Subjective Text Complexity Corpus for German [Paper]
A corpus consisting of German sentences, annotated with subjective complexity ratings by two target groups.
322 sentences annotated with complexity ratings of (1) experts and (2) non-experts on a 5-point-Likert scale (1-very easy to 5-very complex).
Data comes from DATEV, a German IT service provider in the context of German tax consultants, auditors, and lawyers. The sentences have been extracted from 232 documents regarding instructions, commentaries and descriptions which address employees of the service provider, as well as external users of the system. They often describe technical solutions to the company's products or give more detailed descriptions about law regulations affecting the company's clients.
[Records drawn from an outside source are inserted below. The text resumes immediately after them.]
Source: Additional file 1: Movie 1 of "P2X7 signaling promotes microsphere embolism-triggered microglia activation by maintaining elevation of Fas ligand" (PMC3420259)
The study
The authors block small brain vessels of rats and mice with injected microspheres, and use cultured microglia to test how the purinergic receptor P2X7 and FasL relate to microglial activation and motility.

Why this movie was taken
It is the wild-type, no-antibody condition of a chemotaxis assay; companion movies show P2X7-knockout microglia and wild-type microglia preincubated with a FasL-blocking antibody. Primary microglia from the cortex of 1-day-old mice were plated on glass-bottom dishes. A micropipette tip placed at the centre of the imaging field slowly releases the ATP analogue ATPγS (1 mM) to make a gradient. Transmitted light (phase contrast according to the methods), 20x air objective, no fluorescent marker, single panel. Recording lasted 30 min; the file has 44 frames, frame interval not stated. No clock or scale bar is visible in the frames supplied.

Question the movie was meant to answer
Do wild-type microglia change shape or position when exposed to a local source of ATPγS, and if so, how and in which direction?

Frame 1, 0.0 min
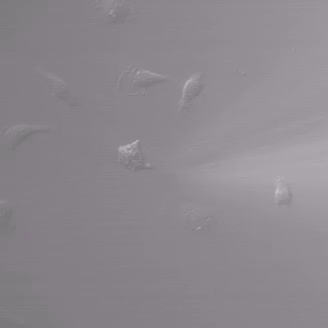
These are primary mouse microglia, the brain's resident immune cells, crawling on glass by pushing actin-rich lamellipodia forward and retracting their rear. They sense nucleotides leaking from damaged cells. From other work, P2Y12 drives microglial migration toward ATP/ADP through PI3K and phospholipase C (PMC7290360), probably by way of Rac-driven actin assembly, whereas P2X7, a cation channel, needs far higher ATP (PMC10814008) and drives calcium entry and potassium loss. ATPγS resists hydrolysis, so its gradient should persist longer than one of ATP. It can act on several P2 receptors, so this movie alone cannot assign a response to P2X7; that needs the knockout and FasL-blocking companions.

The cells start scattered and without a common orientation toward the pipette, whose out-of-focus shaft narrows to a tip near the field centre. Several are already polarised. The upper-centre cell spreads a thin, fan-like lamellipodium away from the source, with its tapered end on the opposite side, so its polarity probably predates the gradient. Its spindle-shaped neighbour, the cell above the tip, already has its narrow, slightly ruffled end toward the source. Others are thinly spread, elongated or compact, and one broad cell sits at the upper edge of the field. The cell nearest the tip is angular, with a coarse surface and a short process pointing toward the tip. That could be an early response, but without a pre-release frame it could equally be its resting shape.

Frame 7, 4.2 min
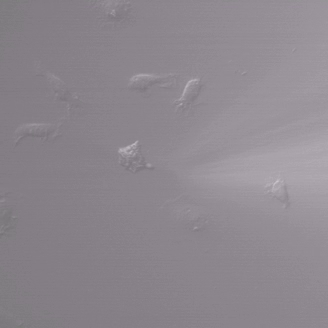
The microglia are repolarising toward the ATPγS source: they withdraw old fronts, then build new ones on the side facing the tip. The upper-centre cell loses its away-facing fan by about 2 min and by 4.2 min extends a thin lamella from its former tapered end. The cell above the tip puts out its first clear ruffles on its tip-facing end at 4.2 min, and the leftmost cell similarly turns its tail into a ruffled front. The shaft-side cell rounds up by about 2 min, then spreads toward the tip, leaving a narrow rear.

The new fronts appear almost together: cells at different distances and on different sides all start protruding between 3.5 and 4.2 min, while the angular cell stays unchanged and equally sharp, so a focus change is not the cause. A slow outward wave of nucleotide would not give this synchrony. More probably the ATPγS level rose across the whole field shortly before, since so small a molecule should diffuse over this distance quickly. The cell just below the tip already has a faint tip-facing edge at 0.7 min, so that sheet may predate the response.

Retraction probably reflects actomyosin contraction, and the new fronts PI3K–Rac-driven actin assembly; neither identifies the receptor. Cell bodies have moved little, so this is mainly reorientation. The initial process of the angular cell is more likely a resting feature than an early response.

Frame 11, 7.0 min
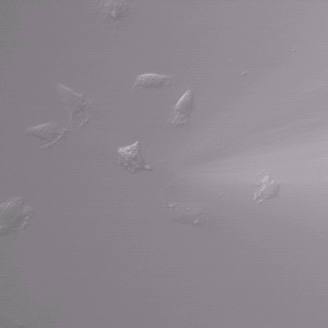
The microglia now go from turning to travelling: several advance toward the ATPγS source by pushing out a front and then pulling in the rear. In the cell above the tip, the ruffled lamella extends first, by 4.9 min; the rear follows and tapers by 5.6 min, then net advance slows while the front keeps ruffling. The two left-hand cells shorten their tails and broaden fronts facing the source, and the shaft-side cell loses its narrow rear and moves inward behind a ragged lamellipodium. A cell that was only a sliver at the left edge spreads a ruffled margin into view. This sequence fits actin-driven protrusion coupled to myosin-driven rear retraction.

The upper-centre cell does not travel. It withdraws the lamella it had just made and becomes a smooth spindle lying across the direction of the source, so its first choice of front did not hold.

The cell just below the tip also behaves differently. Its thin sheet expands in a wide arc by 4.9 min, then folds and largely withdraws, leaving ruffles. Near the source, strong stimulation may drive broad spreading, followed by contraction or receptor desensitisation, though poor adhesion could also explain the collapse. The angular cell still does not respond despite its proximity, so it is probably unhealthy or insensitive; being close to the source is not sufficient.

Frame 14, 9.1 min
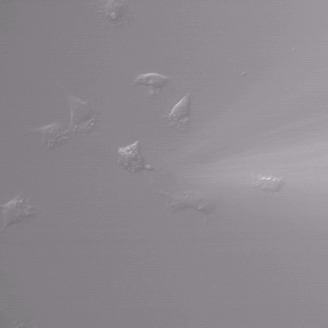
The microglia keep steering toward the ATPγS source, and each does so by its own route. The upper-centre cell, which had dropped its earlier fronts and lay as a spindle, opens a new front on its flank: a small ruffle by 7.7 min, a thin process by 8.4 min and a short, broader lamella by 9.1 min. Signalling on its source-facing side probably triggers local Rac-driven actin assembly without reusing an existing pole. The left-hand pair advance behind ruffled fronts; the upper one draws in its tail, leaving a thin strand that is probably still adherent.

The cell just below the tip recovers: its body shifts toward the source, its trailing edge becomes concave, it extends a thin process ahead, and by 9.1 min a fine strand is left behind its rear. Its earlier collapse was therefore temporary, which argues against lasting desensitisation or detachment.

The shaft-side cell instead moves its ruffles from the tip-facing edge to the side facing the shaft and stops approaching the tip. Local distortion of the gradient or random front switching could explain this. The angular cell remains unresponsive.

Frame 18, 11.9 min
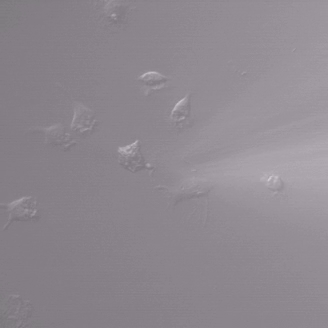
The microglia keep closing in on the ATPγS source, now limited partly by how readily each rear lets go. The cell just below the tip shows this best: its body and a thin front sheet move toward the tip while the concave rear pulls up, lengthening the strand already behind it and leaving a second set of fine strands by about 11 min. These are probably retraction fibres, membrane still held at old adhesions as myosin pulls the rear forward. The lower-left cell has drawn further into view behind a ruffled front, trailing two tails. Another broad cell spreads in from the lower-left corner, so cells beyond the field are motile too, though one brief entry does not show recruitment from there.

The upper-centre cell widens its flank lamella and draws in its two old poles, consolidating its turn, but its body has not yet moved closer. The cell above the tip swaps an off-axis ruffle for a more central one, with little net advance.

The shaft-side cell briefly ruffles back toward the tip, then rounds up between 11.2 and 11.9 min. Contraction with loss of adhesion is likely; its earlier rounding preceded respreading, so this need not mean death.

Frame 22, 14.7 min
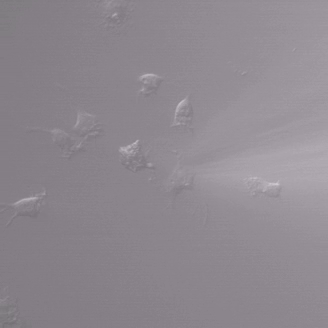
The shaft-side microglia rebuilds a front toward the ATPγS source, so its rounding was a reversible reset rather than death. It respreads as a ragged sheet by 12.6 min, shifts its fringe sideways, then from 14.0 min pushes a ruffled lamella toward the tip, leaving a compact rear. Renewed adhesion and competition between Rac-driven fronts could explain this trial-and-error steering.

The cell just below the tip has nearly arrived. It withdraws its side process and sends a thin one alongside and beyond the tip, perhaps exploring where the gradient gives little direction; old retraction fibres stay behind. The cell above the tip broadens its front and becomes bullet-shaped, while the upper-centre cell pulls in its old poles and thickens its new front. The left pair and lower-left cell still advance behind ruffled fronts.

The angular cell stays inert. The lower-left corner cell has withdrawn toward the edge, so sustained recruitment from beyond the field is not shown.

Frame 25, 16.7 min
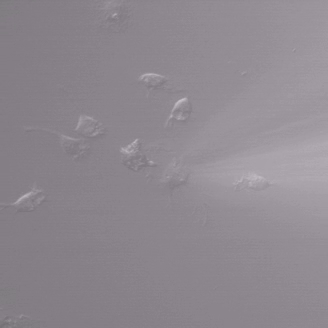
The microglia still home on the ATPγS source, but those closest to it now spend more effort re-aiming than advancing. The shaft-side cell shows the clearest travel: its ragged front extends first, its rear is still compact at 16.0 min, then its body moves forward and leaves a tapered tail, as expected if myosin pulls the rear after actin-driven protrusion. The lower cell of the left pair also advances while its tail end stays put, so the tail stretches; the lower-left cell releases one of its two tails by 16.7 min.

The cell at the tip spreads a broad, very thin sheet past it by 16.0 min, then largely withdraws it into ruffles, repeating its earlier spread-and-collapse. Repeated bouts suggest cycling between Rac-driven protrusion and contraction, perhaps where the gradient is shallow or receptors near saturation. The cell above the tip replaces its central front with an off-axis process, and the upper-centre cell trades its lower lobe for a thin lamella on another side.

The angular cell changes for the first time: its body shifts slightly toward the tip, by less than a tenth of its width, and the ridges on its surface begin to rearrange, as the tip cell's processes reach the space beside it. It may be responding weakly, or a neighbour may be tugging it.

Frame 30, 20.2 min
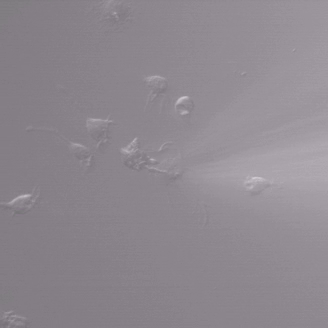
The microglia nearest the ATPγS source have stopped making net progress and now spread and contract in place, while cells farther away still approach. The cell at the tip spreads a thin, ruffled sheet sideways toward the angular cell from about 17.4 min, even as its rear tail is still thinning to a faint strand. By 20.2 min the sheet's edges have thickened into curled ruffles, probably from actin-rich membrane folding back where it adheres weakly. The two cells now touch or overlap and their borders are hard to separate. The angular cell's surface goes on rearranging but its body hardly moves, so this may be its own activity or pulling by its neighbour.

The cell above the tip loses its source-facing process and rounds up by 20.2 min, a contraction that may prove reversible. The upper-centre cell first extends sideways toward it, then drops that lobe and sends thin processes toward the source: another front switch. The left pair keep advancing behind finger-like ruffles, the lower one still tethered by its stretched tail. The shaft-side cell pulls its front back and the lower-left cell slips back slightly, so approach is intermittent.

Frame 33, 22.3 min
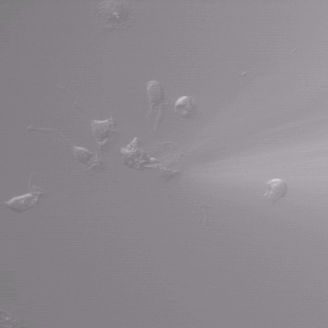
The shaft-side microglia reverses: it converts its rear into a front and moves away from the ATPγS tip. Ruffles spread around its tail by 20.9 min, the body shifts into that region by 21.6 min, and by 22.3 min it is rounded with a small ragged fringe, having given back most of the ground it had gained. Loss of the old front, with Rac activity switching to the opposite pole, could explain this; so could a gradient distorted by the nearby shaft. Attraction is therefore a bias, not a fixed course.

The upper-centre cell does the opposite, committing to its source-facing front. It narrows from a broad cap to an elongated body, extends its processes and draws its rear inward. The lower-left cell pulls in its tail, while the lower cell of the left pair inches forward, still tethered.

Beside the tip, the curled ruffle breaks up by 20.9 min and a faint new arc appears by 22.3 min, continuing the spread-and-fold cycle in the space between the tip cell and the angular cell. The cell above the tip stays rounded, and the angular cell does not travel.

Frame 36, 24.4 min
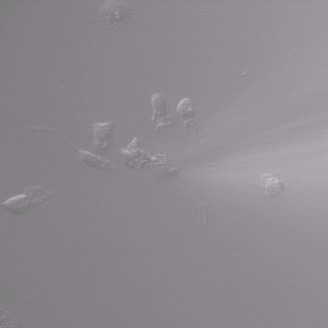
The microglia renew their approach to the ATPγS source after the recent pauses, showing that rounding and reversal do not abolish their ability to respond. The cell above the tip, rounded since 20.2 min, sends thin processes toward the source by 23.7 min and has a short ruffled front by 24.4 min. The shaft-side cell puts out a tip-facing process at 23.0 min, then shifts slightly inward behind new ruffles, so its retreat was brief. Contraction probably relaxes enough for Rac-driven actin assembly to restart on the side with more nucleotide.

The upper-centre cell exchanges its long processes for a compact ruffled front as its rear moves up, a clear step of net travel. The lower cell of the left pair also advances with a pointed front, its tail still stretched. The lower-left cell spreads a broad ragged lamella, but its body has not followed.

At the tip, the thin sheet expands by 23.0 min and folds by 23.7 min into ruffles lying against the angular cell. By 24.4 min this loop is joined to the angular cell's short process and a gap separates it from the tip cell's dense body. Some of the spreading membrane may therefore belong to the angular cell, or the tip cell may be drawing its sheet onto it.

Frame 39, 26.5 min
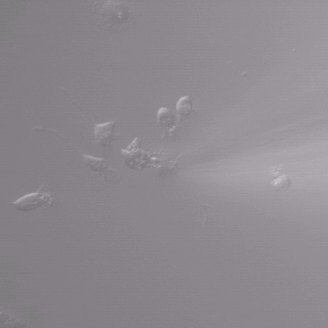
The microglia still converge on the ATPγS source in alternating steps, with bodies now catching up with fronts made earlier. The lower-left cell shows this best: the broad lamella it had spread by 24.4 min compacts into ruffles while its body and rear move forward, so the front held its ground as the rear let go, probably through myosin contraction. The upper-centre cell likewise shortens and rounds by 25.8 min as its rear moves inward behind a small ruffled front. The lower cell of the left pair swaps its pointed front for a thin, broad sheet but gains little ground, its tail still anchored.

Other cells slip back. The cell above the tip loses its new front by 25.8 min and becomes a smooth oval, so that restart was brief. The shaft-side cell spreads toward the tip at 25.1 min, then rounds and shifts away, and by 26.5 min its ruffles are on the flank facing the shaft rather than the tip. Ruffling continues between the tip cell and the angular cell, and a thin process extends past the source, consistent with local exploration rather than travel.

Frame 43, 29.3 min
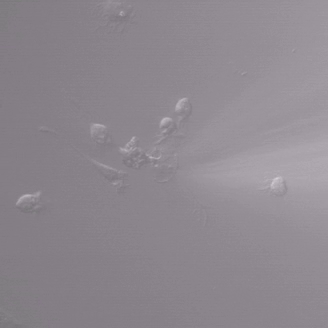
The microglia end the recording still biased toward the ATPγS source, but contraction keeps interrupting their advance. The lower cell of the left pair gains most: its body elongates and moves inward behind a ruffled front, while its tail thins until the middle is barely visible, leaving a stub at the old anchorage. The tail has either stretched extremely thin or broken. The upper-centre cell also shifts toward the tip and spreads a thin lamella ahead of its rounded body by 29.3 min. The cell above it, smooth at 26.5 min, regrows a source-facing process, and the shaft-side cell sends fine processes tipward, so neither has lost responsiveness.

The lower-left cell edges in until about 28 min, then withdraws its front, rounds and slips back, and the upper left-pair cell slips back slightly. At the tip, loops and ruffles give way to another thin, wide sheet, consistent with repeated Rac-driven spreading and contraction. Some of the loops arise at the angular cell's short process, so it may share in this activity, though its body does not travel. Together these wild-type cells show directional but intermittent chemotaxis; whether it needs P2X7 or FasL rests on the companion movies.

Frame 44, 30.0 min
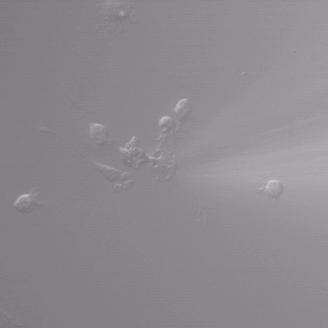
The microglia are still remodelling toward the ATPγS source in the last frame, so the response has not run down within 30 min. The shaft-side cell shows a small completed step: its body shifts tipward and rounds while the fine processes it had sent that way shorten, as expected if they adhered and contraction drew the body up behind them. The lower cell of the left pair also gains ground, spreading a broader, ruffled front as its tapered rear edges forward.

The upper-centre cell narrows its wide lamella, and a thin process now spans the gap to the membrane at the tip, though which cell owns it is unclear. The tip cell's sheet pulls in slightly and its rim thickens, probably the start of another fold. The cell above largely loses its regrown process, and the lower-left cell slips back while keeping thin source-facing extensions. Direction sensing therefore seems to outlast net movement in some cells; the angular cell has still not travelled.

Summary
Primary microglia crawl by pushing out actin-rich lamellipodia and pulling in their rears; nucleotide receptors probably bias where new fronts form. At 0.0 min they lack a common orientation. Some old fronts are withdrawn by about 2 min; between 3.5 and 4.2 min cells on several sides start new fronts almost together, and by 9.1 min most have source-facing ones. The lower cell of the left pair then travels steadily and closes about 60% of its distance to the tip by 30.0 min. The upper left-pair cell closes about a third. The upper-centre cell switches fronts repeatedly without moving closer until about 18 min, then closes about 40%. The cell below the tip arrives at about 14–17 min and thereafter spreads and folds there. The cell above the tip gains about a fifth by 9 min, then stalls. The shaft-side cell approaches until 16.7 min and gives back most of it by 22.3 min; the lower-left cell moves into view, then shuttles without lasting gain after about 15 min. A spread cell at the top edge and the angular cell do not travel, but the angular cell's surface begins to rearrange from about 15 min, as the tip cell reaches it.

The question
Yes, most wild-type microglia here change both shape and position. They withdraw old fronts, form ruffled lamellae facing the source, then move their bodies toward it, with pauses and reversals. The frames at 0.0, 4.2, 9.1, 16.7 and 30.0 min show this best: cells starting on different sides move inward, which random crawling or one-way flow would not readily explain. In the companion movies, several P2X7-knockout cells still ruffle, yet none of ten followed comes appreciably closer to the tip and one moves away; with FasL antibody, none of five approaches. That fits a need for P2X7 and FasL in travel, but each is one field. The knockout cells are already mostly rounded and clustered at the start, and none of the three movies has a vehicle control or a known release time, so differences in starting state or gradient remain possible.

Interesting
First, protrusion starts almost synchronously at 4.2 min in near and far cells. Either nucleotide crossed the field quickly after release began, or the cells share a fixed delay between receptor and actin. I am fairly sure of the synchrony, not its cause. Test by adding a fluorescent tracer to the pipette, recording before release, and imaging calcium.

Second, five cells are compact or rounded at 30.0 min, several with thin source-facing processes, and fine strands left by the cell below the tip persist long after it moved away. Contractility may rise while direction sensing persists; phototoxicity is an alternative. The strands are probably retraction fibres, which in other cells carry migrasomes (PMC9786993). Confidence is moderate for the fibres, low for function. Test with vehicle, lower light, ROCK inhibition, membrane dye and tetraspanin-4 labelling.

Third, the angular cell stays unchanged until its neighbour reaches it, and later folds of membrane end on it. It may be a damaged cell being probed or engulfed, and could leak attractants that confound the gradient; or it may be a weak, late responder. This is speculative. Test by moving the pipette, using a viability dye, staining phosphatidylserine and labelling the two membranes differently.

If you find the code or dataset patch helpful, please cite the following paper:
@inproceedings{seiffe-etal-2022-subjective,
title = "Subjective Text Complexity Assessment for {G}erman",
author = {Seiffe, Laura and
Kallel, Fares and
M{\"o}ller, Sebastian and
Naderi, Babak and
Roller, Roland},
editor = "Calzolari, Nicoletta and
B{\'e}chet, Fr{\'e}d{\'e}ric and
Blache, Philippe and
Choukri, Khalid and
Cieri, Christopher and
Declerck, Thierry and
Goggi, Sara and
Isahara, Hitoshi and
Maegaard, Bente and
Mariani, Joseph and
Mazo, H{\'e}l{\`e}ne and
Odijk, Jan and
Piperidis, Stelios",
booktitle = "Proceedings of the Thirteenth Language Resources and Evaluation Conference",
month = jun,
year = "2022",
address = "Marseille, France",
publisher = "European Language Resources Association",
url = "https://aclanthology.org/2022.lrec-1.74/",
pages = "707--714"
}
The code is released under the under terms of the CC-BY-4.0 license.